> [Stored entries]

[Start of Attachment]

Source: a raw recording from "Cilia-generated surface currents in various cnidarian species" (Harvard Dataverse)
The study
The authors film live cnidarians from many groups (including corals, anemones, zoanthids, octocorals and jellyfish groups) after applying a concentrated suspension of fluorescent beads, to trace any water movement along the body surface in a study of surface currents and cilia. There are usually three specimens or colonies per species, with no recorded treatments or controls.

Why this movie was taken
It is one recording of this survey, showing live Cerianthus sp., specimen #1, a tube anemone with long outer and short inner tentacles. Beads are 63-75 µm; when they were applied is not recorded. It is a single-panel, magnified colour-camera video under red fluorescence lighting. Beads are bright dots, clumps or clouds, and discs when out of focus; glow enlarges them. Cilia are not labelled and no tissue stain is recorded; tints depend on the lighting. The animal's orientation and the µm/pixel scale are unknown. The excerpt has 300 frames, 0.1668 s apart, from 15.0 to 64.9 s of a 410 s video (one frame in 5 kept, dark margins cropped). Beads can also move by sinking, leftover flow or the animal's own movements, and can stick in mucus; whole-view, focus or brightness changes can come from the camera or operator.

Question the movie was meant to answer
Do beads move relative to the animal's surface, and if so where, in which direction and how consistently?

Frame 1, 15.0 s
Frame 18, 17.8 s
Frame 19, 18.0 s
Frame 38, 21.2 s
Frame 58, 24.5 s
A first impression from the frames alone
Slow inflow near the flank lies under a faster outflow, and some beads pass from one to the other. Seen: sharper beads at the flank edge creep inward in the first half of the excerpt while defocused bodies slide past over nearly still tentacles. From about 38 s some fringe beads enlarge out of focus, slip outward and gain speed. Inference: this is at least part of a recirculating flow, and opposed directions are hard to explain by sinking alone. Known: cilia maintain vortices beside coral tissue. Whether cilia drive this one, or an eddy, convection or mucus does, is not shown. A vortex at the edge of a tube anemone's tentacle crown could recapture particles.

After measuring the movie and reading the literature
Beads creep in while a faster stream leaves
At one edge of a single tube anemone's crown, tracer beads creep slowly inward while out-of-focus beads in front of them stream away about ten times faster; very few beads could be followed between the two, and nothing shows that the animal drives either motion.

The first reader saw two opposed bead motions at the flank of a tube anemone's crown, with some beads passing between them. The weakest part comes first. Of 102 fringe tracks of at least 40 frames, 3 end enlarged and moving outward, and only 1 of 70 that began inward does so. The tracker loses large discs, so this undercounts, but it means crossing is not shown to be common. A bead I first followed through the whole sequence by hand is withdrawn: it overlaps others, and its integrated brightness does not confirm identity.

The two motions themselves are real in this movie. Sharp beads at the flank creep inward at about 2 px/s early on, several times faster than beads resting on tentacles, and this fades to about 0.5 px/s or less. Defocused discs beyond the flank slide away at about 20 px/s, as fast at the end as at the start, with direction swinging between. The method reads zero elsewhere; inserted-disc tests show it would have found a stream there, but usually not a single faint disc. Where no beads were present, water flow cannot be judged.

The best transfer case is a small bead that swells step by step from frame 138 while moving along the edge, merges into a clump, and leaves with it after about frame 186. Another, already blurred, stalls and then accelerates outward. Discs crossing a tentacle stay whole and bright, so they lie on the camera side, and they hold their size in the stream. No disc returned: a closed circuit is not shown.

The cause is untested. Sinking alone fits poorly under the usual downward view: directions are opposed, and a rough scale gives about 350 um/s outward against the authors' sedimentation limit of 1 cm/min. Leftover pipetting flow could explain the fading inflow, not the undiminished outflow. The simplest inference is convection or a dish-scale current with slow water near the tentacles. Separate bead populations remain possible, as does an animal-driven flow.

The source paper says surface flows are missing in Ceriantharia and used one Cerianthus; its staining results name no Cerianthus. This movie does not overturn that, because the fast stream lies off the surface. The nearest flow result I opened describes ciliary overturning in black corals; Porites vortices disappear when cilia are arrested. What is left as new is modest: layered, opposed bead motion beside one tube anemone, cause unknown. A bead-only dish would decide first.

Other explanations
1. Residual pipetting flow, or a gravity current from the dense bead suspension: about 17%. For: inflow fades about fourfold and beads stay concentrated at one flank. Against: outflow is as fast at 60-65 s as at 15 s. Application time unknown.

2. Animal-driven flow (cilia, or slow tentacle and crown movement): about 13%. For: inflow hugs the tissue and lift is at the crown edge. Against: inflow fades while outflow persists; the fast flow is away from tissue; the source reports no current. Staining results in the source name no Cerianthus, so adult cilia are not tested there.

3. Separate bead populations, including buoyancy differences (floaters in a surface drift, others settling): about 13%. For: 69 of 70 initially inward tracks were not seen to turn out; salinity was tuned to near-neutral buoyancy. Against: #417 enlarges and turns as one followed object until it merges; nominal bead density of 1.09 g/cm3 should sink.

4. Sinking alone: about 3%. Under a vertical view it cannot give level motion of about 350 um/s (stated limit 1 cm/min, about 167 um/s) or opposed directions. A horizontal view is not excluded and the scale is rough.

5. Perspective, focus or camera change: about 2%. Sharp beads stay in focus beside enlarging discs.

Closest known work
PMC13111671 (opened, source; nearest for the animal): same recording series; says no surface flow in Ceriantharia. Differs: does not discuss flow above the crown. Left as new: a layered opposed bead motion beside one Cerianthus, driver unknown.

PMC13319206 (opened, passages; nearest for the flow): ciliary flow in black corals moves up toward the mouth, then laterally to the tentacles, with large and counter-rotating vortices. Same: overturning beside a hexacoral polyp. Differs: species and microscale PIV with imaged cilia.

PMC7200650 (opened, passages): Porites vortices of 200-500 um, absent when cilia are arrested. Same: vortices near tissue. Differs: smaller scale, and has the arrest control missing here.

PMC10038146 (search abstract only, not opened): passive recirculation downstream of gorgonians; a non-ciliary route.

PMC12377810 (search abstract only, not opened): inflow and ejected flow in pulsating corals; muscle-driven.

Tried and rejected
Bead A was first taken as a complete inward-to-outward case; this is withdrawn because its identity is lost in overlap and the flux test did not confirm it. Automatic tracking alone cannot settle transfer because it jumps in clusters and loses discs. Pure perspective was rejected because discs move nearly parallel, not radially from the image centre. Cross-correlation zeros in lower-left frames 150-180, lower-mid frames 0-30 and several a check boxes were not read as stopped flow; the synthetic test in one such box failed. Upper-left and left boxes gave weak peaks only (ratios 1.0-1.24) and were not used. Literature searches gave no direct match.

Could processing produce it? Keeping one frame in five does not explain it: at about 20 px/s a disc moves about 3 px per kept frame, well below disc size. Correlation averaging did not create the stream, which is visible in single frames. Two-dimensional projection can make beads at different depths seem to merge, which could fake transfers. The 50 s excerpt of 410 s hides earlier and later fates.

[End of Attachment]
[Start of Attachment]

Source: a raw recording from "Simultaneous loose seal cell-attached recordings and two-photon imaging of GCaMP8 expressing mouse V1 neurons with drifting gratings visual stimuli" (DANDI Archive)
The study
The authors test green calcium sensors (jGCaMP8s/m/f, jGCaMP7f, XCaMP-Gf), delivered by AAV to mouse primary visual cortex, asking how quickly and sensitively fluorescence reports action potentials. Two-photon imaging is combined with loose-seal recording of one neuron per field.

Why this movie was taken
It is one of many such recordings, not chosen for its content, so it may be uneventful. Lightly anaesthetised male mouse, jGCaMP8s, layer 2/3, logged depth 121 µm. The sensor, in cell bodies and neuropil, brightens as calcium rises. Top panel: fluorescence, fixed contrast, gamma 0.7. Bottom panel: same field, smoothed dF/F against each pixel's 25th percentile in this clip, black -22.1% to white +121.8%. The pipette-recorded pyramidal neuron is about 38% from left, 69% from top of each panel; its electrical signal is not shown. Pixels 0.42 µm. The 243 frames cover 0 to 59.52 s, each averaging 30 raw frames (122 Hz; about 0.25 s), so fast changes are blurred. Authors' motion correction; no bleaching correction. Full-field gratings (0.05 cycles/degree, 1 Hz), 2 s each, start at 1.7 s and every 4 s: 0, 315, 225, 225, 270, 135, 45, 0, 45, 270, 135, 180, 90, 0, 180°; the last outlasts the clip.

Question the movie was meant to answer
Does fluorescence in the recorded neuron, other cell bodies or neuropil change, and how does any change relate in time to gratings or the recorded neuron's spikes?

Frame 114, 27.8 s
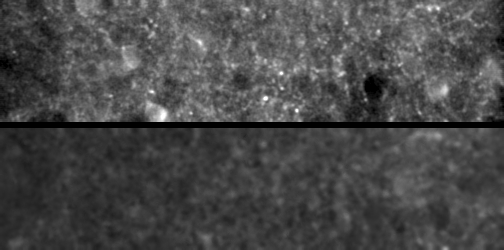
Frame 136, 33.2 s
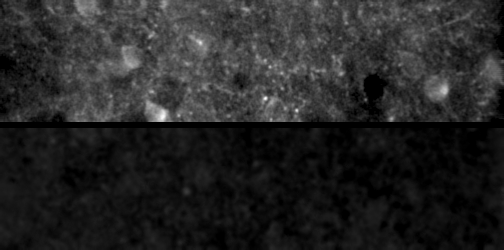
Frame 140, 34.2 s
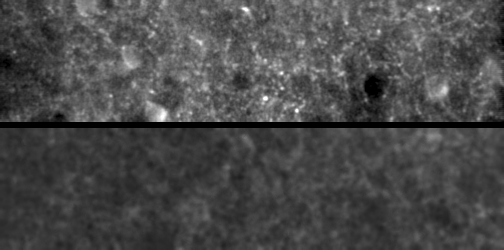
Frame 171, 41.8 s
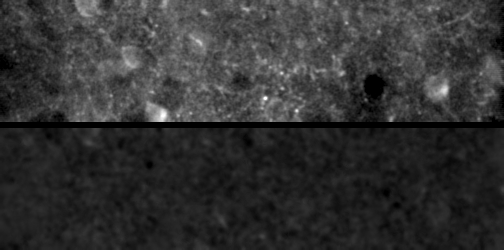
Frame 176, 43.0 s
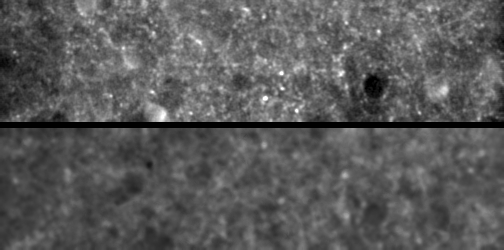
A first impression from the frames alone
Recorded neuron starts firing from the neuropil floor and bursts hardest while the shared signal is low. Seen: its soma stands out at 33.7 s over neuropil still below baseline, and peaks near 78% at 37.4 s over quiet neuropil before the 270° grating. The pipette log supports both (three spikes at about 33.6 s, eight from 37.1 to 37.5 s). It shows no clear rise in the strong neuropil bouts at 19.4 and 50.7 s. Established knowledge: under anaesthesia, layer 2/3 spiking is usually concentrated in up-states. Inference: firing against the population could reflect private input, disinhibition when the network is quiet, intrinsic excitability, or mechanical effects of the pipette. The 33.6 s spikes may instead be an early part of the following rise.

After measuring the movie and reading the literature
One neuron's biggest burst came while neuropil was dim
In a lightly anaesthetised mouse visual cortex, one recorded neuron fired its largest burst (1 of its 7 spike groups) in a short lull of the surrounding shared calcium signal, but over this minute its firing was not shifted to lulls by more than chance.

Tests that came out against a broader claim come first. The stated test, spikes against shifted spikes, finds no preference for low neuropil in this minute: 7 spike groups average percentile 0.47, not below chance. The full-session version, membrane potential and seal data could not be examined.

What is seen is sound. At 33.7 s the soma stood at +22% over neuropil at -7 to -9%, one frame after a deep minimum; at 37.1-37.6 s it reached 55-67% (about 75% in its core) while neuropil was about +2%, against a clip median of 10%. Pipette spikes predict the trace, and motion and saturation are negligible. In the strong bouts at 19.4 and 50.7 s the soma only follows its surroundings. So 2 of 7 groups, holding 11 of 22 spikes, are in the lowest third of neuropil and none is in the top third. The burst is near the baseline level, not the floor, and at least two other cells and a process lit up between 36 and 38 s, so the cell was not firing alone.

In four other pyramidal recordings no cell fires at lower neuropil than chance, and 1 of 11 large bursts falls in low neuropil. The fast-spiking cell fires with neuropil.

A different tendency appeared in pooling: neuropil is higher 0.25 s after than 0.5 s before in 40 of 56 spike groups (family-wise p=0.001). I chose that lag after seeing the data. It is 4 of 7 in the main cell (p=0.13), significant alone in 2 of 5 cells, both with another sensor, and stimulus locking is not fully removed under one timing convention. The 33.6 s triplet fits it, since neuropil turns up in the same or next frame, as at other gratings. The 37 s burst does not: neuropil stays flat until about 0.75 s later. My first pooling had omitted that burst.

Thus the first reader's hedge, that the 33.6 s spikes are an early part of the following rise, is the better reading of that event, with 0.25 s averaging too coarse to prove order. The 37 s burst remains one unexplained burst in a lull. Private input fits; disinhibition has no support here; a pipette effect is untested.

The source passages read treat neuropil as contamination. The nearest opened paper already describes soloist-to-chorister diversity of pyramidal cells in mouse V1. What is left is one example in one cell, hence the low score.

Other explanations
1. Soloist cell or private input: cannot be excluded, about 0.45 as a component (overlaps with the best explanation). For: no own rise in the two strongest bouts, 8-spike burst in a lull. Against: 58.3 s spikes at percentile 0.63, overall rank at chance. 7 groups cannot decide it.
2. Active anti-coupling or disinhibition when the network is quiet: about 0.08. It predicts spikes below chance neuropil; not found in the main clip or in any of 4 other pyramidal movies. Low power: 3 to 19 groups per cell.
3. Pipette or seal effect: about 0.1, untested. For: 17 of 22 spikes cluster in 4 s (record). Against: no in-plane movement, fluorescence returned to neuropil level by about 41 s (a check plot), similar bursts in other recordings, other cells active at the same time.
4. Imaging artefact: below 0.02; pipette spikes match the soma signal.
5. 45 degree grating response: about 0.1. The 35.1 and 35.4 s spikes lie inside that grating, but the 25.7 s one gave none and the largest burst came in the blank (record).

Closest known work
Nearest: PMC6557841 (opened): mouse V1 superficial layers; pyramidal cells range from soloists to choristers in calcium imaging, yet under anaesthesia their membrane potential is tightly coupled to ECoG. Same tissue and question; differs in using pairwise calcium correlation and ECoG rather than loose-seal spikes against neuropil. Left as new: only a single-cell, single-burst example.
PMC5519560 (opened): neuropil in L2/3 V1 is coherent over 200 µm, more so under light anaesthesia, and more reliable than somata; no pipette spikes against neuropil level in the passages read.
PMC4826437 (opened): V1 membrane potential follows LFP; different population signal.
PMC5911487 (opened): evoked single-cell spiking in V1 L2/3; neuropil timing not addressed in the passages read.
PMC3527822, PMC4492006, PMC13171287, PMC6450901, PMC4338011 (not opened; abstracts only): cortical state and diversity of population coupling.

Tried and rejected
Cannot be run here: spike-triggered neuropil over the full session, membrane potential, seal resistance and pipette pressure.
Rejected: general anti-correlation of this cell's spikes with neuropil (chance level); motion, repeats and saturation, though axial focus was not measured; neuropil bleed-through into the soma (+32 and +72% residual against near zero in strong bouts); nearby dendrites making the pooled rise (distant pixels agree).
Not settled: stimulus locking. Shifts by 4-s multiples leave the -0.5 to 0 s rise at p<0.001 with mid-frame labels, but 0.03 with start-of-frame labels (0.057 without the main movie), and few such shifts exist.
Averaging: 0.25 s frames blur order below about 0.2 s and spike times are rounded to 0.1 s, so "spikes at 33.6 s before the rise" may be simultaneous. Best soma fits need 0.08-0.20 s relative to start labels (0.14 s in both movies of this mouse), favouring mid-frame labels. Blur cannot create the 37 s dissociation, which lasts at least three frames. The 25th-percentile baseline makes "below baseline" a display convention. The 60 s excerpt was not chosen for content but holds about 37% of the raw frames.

[End of Attachment]

> [Task requirements]
Above are some records; extract exactly the lines from the one containing "The authors test" through the one containing "Frame 140, 34.2 s" and drop the pictures.

> [Result]
The authors test green calcium sensors (jGCaMP8s/m/f, jGCaMP7f, XCaMP-Gf), delivered by AAV to mouse primary visual cortex, asking how quickly and sensitively fluorescence reports action potentials. Two-photon imaging is combined with loose-seal recording of one neuron per field.

Why this movie was taken
It is one of many such recordings, not chosen for its content, so it may be uneventful. Lightly anaesthetised male mouse, jGCaMP8s, layer 2/3, logged depth 121 µm. The sensor, in cell bodies and neuropil, brightens as calcium rises. Top panel: fluorescence, fixed contrast, gamma 0.7. Bottom panel: same field, smoothed dF/F against each pixel's 25th percentile in this clip, black -22.1% to white +121.8%. The pipette-recorded pyramidal neuron is about 38% from left, 69% from top of each panel; its electrical signal is not shown. Pixels 0.42 µm. The 243 frames cover 0 to 59.52 s, each averaging 30 raw frames (122 Hz; about 0.25 s), so fast changes are blurred. Authors' motion correction; no bleaching correction. Full-field gratings (0.05 cycles/degree, 1 Hz), 2 s each, start at 1.7 s and every 4 s: 0, 315, 225, 225, 270, 135, 45, 0, 45, 270, 135, 180, 90, 0, 180°; the last outlasts the clip.

Question the movie was meant to answer
Does fluorescence in the recorded neuron, other cell bodies or neuropil change, and how does any change relate in time to gratings or the recorded neuron's spikes?

Frame 114, 27.8 s
Frame 136, 33.2 s
Frame 140, 34.2 s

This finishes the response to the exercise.